Input material:
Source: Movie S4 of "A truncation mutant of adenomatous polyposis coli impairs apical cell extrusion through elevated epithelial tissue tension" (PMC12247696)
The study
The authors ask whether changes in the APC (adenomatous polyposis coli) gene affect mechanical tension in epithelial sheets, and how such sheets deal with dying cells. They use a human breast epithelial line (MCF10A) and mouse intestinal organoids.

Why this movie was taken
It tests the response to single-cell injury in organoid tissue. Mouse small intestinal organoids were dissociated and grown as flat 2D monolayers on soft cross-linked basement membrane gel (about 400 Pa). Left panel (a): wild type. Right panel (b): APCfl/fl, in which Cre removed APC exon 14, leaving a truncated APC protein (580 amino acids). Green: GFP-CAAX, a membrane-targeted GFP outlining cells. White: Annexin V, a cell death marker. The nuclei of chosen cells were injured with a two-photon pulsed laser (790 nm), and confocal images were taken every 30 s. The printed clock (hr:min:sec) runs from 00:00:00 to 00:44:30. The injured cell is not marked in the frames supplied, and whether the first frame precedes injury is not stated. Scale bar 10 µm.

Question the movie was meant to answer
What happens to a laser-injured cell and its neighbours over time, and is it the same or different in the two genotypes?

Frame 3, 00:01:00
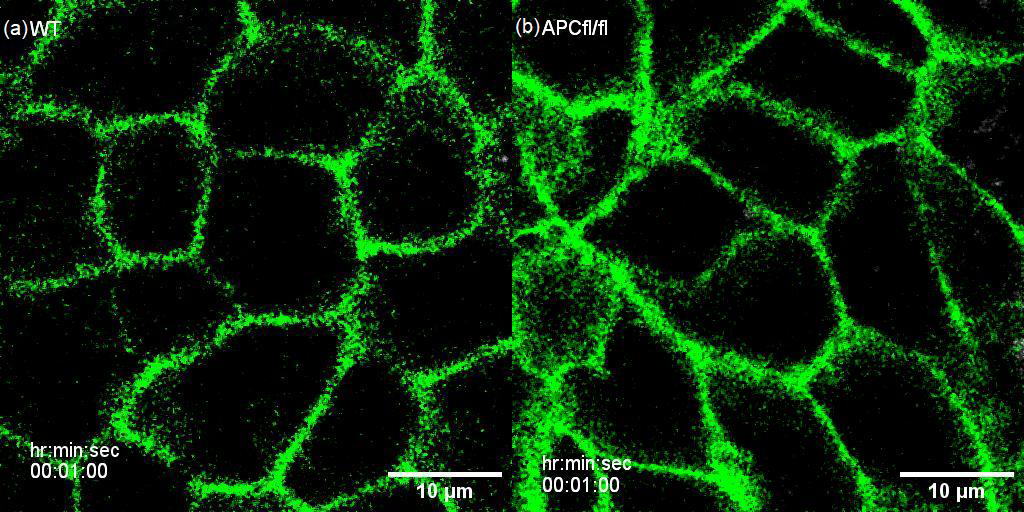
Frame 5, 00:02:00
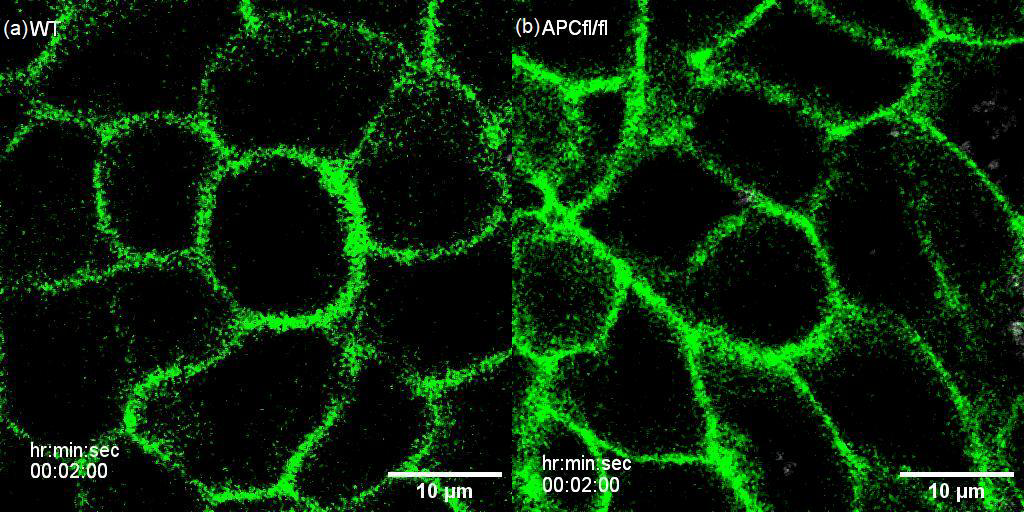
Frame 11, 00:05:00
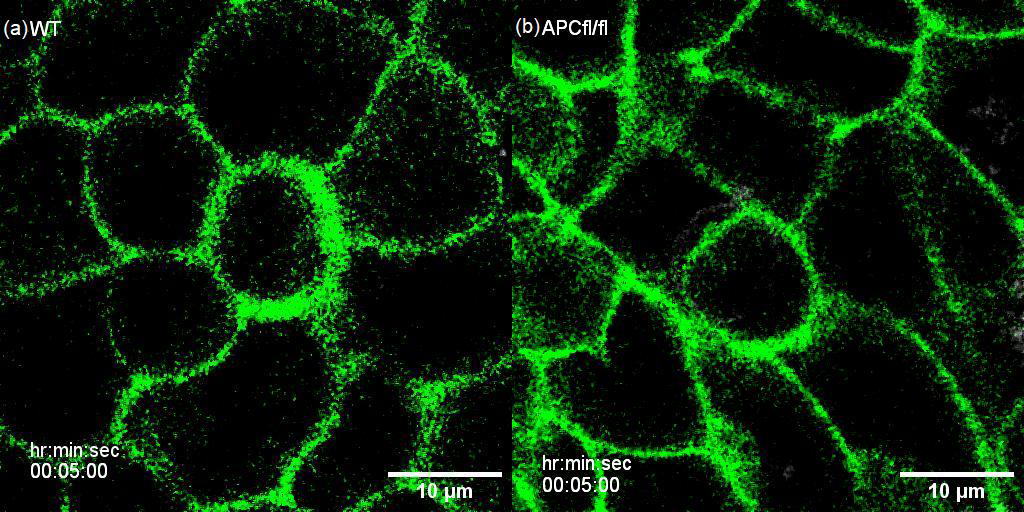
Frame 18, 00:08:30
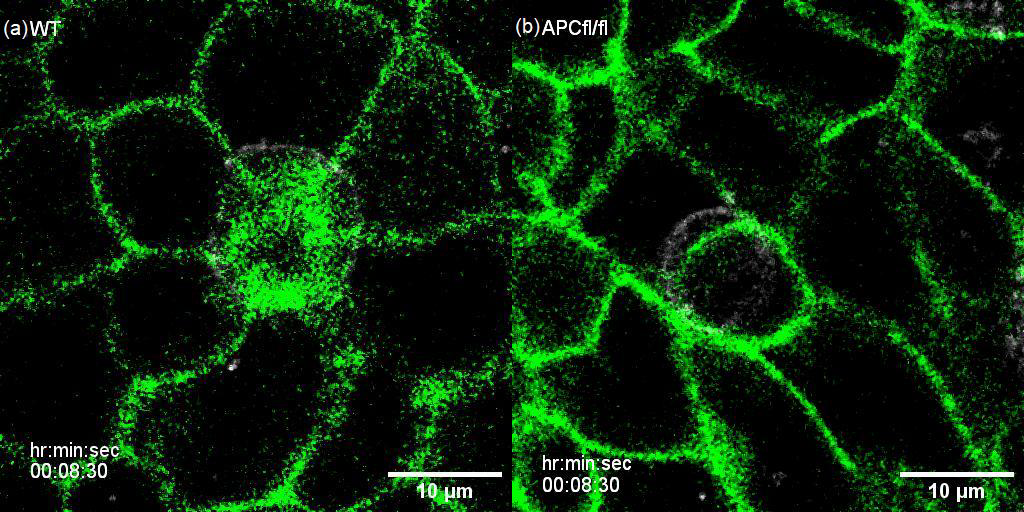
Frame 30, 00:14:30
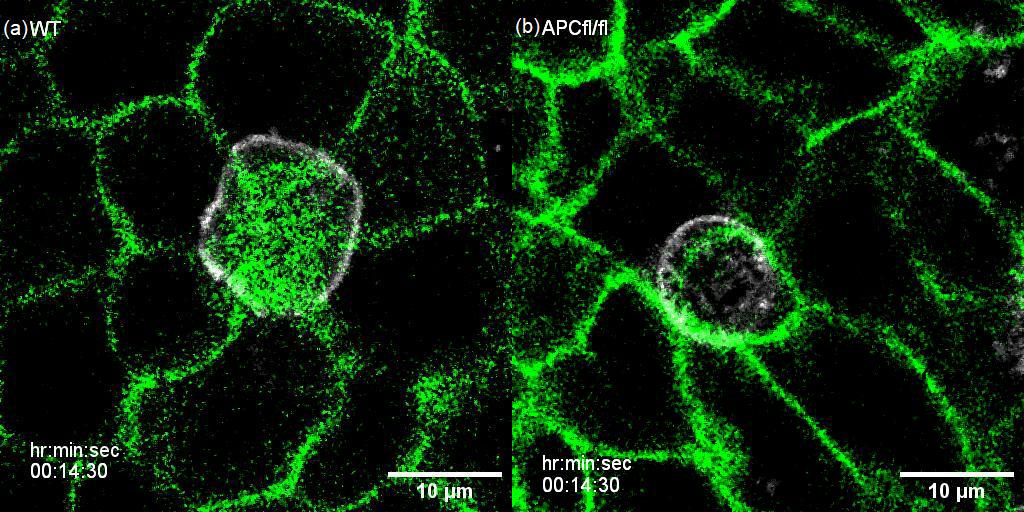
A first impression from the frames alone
The Annexin V ring retraces the cell's outline from before constriction, so neighbours may undercut the body rather than shrink it. Seen: the nearly complete Annexin V ring at 00:14:30 has almost the same width, height and position as the swollen GFP-CAAX outline at 00:02:00, although the GFP-poor opening has meanwhile closed. The notes call the ring a 14 µm body but do not compare it with the earlier outline. Inference: at one level the dying cell may keep its full footprint while neighbour membranes slide inward beneath it, with both levels falling in one optical section. The early 'constriction' would then be neighbour advance more than shrinkage of the dying cell. This differs from a purse-string that narrows the whole cell. The body could also have narrowed and spread again, but no narrow Annexin V outline is seen in between.

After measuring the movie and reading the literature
Neighbours close beneath a still broad dying cell
In one laser-killed cell in a sheet of normal mouse gut cells, the dying body ends up almost as wide as it was at two minutes while its neighbours close the gap beneath it, which the paper already shows in side view and uses as its definition of extrusion.

The test that would settle the strict claim, that the dying cell never narrows, cannot be run here: nothing specifically marks that cell's surface between about 02:30 and 06:30, and there are no timed z-stacks. The only proxy, the outer edge of the GFP border, went partly against it. Between 02:00 and 07:30 its enclosed area fell by 21-34% and its width by 2.6-4.1 µm, depending on threshold. That edge includes neighbour membrane, so this does not prove narrowing, but it leaves it open.

The static observation holds in the 1 of 1 wild-type organoid cell filmed. The GFP ridge enclosed 163 µm2 at 02:00 and the Annexin V ring 155 µm2 at 14:30, with similar width and height. Registered outlines differ by 0.6 µm on average and by 1.3 µm at most at that time, up to 1.8 µm at other times, so the first reader's 1 µm limit is exceeded locally. The ring fits the contracted ridge of 05:00-06:30 clearly worse (1.1-2.1 µm), but fits the outlines at 00:00 and 03:30 nearly as well as that at 02:00. The comparison therefore shows a broad body, not an exact retracing. The GFP-poor opening meanwhile fell from 128 to 19 µm2 by 07:30, and the ring was already 150 µm2 when first traceable at 08:00.

That neighbours close underneath is well supported, mainly by the paper. Its side view of this cell at 25 minutes shows Annexin V walls above a GFP-filled base, while the APCfl/fl base is empty. The authors describe neighbours extending into a sealing rosette and score extrusion by closure underneath the Annexin V-positive cell. The reader rediscovered the study's criterion from a flat view.

Whether closure is by crawling or by a basal contractile ring is untested, because neither actin nor myosin is labelled; a ring at the base could also close beneath a wide body.

In Movie S3, neighbour junctions meet across a broad Annexin V body in 2 of 2 MCF10A cells measured, wild type and APC-KO, but the starting outline is retained in 0 of 2: one spreads well beyond it and one shrinks. The APCfl/fl organoid cell has a smaller, offset ring and no closure.

The nearest other paper opened, PMC7810754, shows in MDCK sheets, with z-resolved areas, that neighbours seal the base before the apico-lateral area shrinks. The finding is real but ordinary extrusion, already in the source paper; only a one-cell outline comparison is added.

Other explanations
1. The upper body narrowed somewhat and then re-widened or bulged above the layer. For: the outer GFP edge shrinks by 21-34% in area by frame 16; the top arc moves out about 0.6-0.7 µm after drift; the body later blebs; MCF10A cells change size. Against: the ring is already 150 µm2 when first traceable, and the outer edge shrinks far less than the ridge (64%) or opening (85%). About 45%.
2. A basal contractile ring, rather than crawling, does the closing. Not testable: no actin or myosin label. A basal ring can close beneath a wide body, so the reader's contrast with a purse-string is only partly apt. About 40-50% that contractility contributes; compatible with the best explanation.
3. The ring is neighbour membrane or debris. Against: it is continuous, brightens, and forms upright walls in side view. About 5%.
4. Focus or registration error makes the match. Field shifts are about 0.4-0.7 µm, too small to turn the contracted outline into the early one; focus drift cannot be excluded but does not explain the side view. About 5%.

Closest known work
PMC12247696 (source; passages and figures opened): the same cell and the same closure-underneath conclusion; lacks the outline-to-ring comparison.
PMC7810754 (nearest other paper; passages opened): laser-induced apoptotic extrusion in MDCK. Neighbour lamellipodia seal the basal plane beneath the dying cell within 30 min, before the apico-lateral area shrinks, together with a discontinuous purse-string. Same: the base closes before the top narrows. Differs: cell line, actin label, z-resolved areas, Rac inhibition. 
Left as new: only a one-cell outline comparison in an organoid monolayer.
PMC11342180 (seen in search, not opened): single-cell laser damage protocol in mouse colon organoids.

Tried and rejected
First contour tracing had its centre too low and cut the top of the cell; redone in a check. Direct whole-frame registration to frame 5 fell to correlations near 0.5 because the tissue deforms, so keyframe chains with two masks were used. My first reading that the outer GFP edge stays near 14 µm was wrong: fixed thresholds show it narrowing. Annexin V traces of the APCfl/fl ring were cut off by the radius limit and are not used as numbers. The late watershed outline of the MCF10A KO cell (70 µm2) is unreliable because junctions cross the cell. Early Annexin V segments other than the top arc were too weak.

The task: Please output the listing above exactly from its first line through the line with "Frame 30, 00:14:30", both included, and nothing beyond that line. Omit pictures.

Output of the task:
Source: Movie S4 of "A truncation mutant of adenomatous polyposis coli impairs apical cell extrusion through elevated epithelial tissue tension" (PMC12247696)
The study
The authors ask whether changes in the APC (adenomatous polyposis coli) gene affect mechanical tension in epithelial sheets, and how such sheets deal with dying cells. They use a human breast epithelial line (MCF10A) and mouse intestinal organoids.

Why this movie was taken
It tests the response to single-cell injury in organoid tissue. Mouse small intestinal organoids were dissociated and grown as flat 2D monolayers on soft cross-linked basement membrane gel (about 400 Pa). Left panel (a): wild type. Right panel (b): APCfl/fl, in which Cre removed APC exon 14, leaving a truncated APC protein (580 amino acids). Green: GFP-CAAX, a membrane-targeted GFP outlining cells. White: Annexin V, a cell death marker. The nuclei of chosen cells were injured with a two-photon pulsed laser (790 nm), and confocal images were taken every 30 s. The printed clock (hr:min:sec) runs from 00:00:00 to 00:44:30. The injured cell is not marked in the frames supplied, and whether the first frame precedes injury is not stated. Scale bar 10 µm.

Question the movie was meant to answer
What happens to a laser-injured cell and its neighbours over time, and is it the same or different in the two genotypes?

Frame 3, 00:01:00
Frame 5, 00:02:00
Frame 11, 00:05:00
Frame 18, 00:08:30
Frame 30, 00:14:30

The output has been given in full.